WHAT YOU ARE ASKED TO DO: Go to the line containing "This T13 ganglion" in the listing below. Output that line and each later one exactly.
══ DATA PROVIDED
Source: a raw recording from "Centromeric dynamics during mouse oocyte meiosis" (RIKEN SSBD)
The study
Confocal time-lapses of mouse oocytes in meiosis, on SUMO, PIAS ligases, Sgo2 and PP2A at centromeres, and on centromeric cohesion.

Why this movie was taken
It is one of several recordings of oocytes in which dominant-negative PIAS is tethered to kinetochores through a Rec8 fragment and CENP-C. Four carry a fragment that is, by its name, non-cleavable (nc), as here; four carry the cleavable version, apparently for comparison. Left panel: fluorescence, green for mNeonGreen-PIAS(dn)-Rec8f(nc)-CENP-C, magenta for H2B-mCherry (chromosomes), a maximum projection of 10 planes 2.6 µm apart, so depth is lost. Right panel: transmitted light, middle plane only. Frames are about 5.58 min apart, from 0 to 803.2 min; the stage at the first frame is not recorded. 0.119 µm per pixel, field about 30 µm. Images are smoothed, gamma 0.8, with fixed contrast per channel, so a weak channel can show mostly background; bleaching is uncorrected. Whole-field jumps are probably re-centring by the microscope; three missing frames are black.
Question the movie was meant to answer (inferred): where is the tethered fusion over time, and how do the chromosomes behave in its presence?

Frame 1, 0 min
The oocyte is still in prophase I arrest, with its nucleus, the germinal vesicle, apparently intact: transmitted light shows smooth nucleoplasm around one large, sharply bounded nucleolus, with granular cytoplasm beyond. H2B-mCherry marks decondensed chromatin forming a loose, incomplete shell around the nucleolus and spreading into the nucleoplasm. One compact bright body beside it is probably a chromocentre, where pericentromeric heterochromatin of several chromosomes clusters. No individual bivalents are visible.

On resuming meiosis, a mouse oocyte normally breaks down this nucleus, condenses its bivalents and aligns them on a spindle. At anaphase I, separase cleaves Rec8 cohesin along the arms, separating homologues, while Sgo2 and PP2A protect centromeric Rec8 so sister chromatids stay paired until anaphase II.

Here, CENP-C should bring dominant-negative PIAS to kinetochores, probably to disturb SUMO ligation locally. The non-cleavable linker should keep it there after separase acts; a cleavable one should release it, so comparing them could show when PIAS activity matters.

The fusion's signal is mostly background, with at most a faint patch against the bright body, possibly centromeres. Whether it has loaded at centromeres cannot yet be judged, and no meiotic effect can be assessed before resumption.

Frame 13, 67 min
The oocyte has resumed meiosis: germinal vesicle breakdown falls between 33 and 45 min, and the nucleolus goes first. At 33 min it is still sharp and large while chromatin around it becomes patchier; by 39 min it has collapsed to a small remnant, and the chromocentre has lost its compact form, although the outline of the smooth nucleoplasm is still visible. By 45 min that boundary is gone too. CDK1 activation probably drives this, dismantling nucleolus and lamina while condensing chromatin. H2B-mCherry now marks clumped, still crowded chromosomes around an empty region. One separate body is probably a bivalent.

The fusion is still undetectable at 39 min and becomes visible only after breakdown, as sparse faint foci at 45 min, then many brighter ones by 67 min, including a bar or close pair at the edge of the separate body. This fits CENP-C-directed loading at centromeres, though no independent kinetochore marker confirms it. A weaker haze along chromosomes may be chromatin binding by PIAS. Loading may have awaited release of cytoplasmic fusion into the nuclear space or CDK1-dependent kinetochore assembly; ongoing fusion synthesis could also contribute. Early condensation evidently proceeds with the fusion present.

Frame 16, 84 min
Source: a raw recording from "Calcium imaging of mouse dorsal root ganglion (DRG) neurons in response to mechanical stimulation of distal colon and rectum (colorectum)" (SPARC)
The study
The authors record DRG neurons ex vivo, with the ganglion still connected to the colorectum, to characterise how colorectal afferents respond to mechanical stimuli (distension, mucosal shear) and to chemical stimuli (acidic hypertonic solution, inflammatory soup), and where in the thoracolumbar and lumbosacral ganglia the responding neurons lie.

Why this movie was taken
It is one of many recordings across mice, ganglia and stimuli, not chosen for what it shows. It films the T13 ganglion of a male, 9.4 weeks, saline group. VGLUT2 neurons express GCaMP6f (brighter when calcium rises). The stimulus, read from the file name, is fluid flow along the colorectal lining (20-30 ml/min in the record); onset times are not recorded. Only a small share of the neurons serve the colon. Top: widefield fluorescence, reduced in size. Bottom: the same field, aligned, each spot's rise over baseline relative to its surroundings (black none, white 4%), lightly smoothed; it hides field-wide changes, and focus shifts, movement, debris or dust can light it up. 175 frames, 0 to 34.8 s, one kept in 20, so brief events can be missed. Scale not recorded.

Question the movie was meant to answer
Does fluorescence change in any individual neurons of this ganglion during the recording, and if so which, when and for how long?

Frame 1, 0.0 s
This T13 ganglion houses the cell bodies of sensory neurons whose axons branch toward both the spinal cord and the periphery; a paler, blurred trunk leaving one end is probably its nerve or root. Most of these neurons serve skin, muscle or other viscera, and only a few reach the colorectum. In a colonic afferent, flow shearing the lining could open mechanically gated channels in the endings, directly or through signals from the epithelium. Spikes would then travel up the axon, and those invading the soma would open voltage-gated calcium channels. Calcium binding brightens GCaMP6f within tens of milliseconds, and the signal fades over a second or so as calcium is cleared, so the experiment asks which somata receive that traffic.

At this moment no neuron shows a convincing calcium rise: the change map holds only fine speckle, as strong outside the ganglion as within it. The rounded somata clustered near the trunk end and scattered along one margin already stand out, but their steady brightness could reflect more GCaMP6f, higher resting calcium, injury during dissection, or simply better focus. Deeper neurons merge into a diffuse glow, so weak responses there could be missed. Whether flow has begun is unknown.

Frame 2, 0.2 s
════
ANSWER SECTION:
This T13 ganglion houses the cell bodies of sensory neurons whose axons branch toward both the spinal cord and the periphery; a paler, blurred trunk leaving one end is probably its nerve or root. Most of these neurons serve skin, muscle or other viscera, and only a few reach the colorectum. In a colonic afferent, flow shearing the lining could open mechanically gated channels in the endings, directly or through signals from the epithelium. Spikes would then travel up the axon, and those invading the soma would open voltage-gated calcium channels. Calcium binding brightens GCaMP6f within tens of milliseconds, and the signal fades over a second or so as calcium is cleared, so the experiment asks which somata receive that traffic.

At this moment no neuron shows a convincing calcium rise: the change map holds only fine speckle, as strong outside the ganglion as within it. The rounded somata clustered near the trunk end and scattered along one margin already stand out, but their steady brightness could reflect more GCaMP6f, higher resting calcium, injury during dissection, or simply better focus. Deeper neurons merge into a diffuse glow, so weak responses there could be missed. Whether flow has begun is unknown.

Frame 2, 0.2 s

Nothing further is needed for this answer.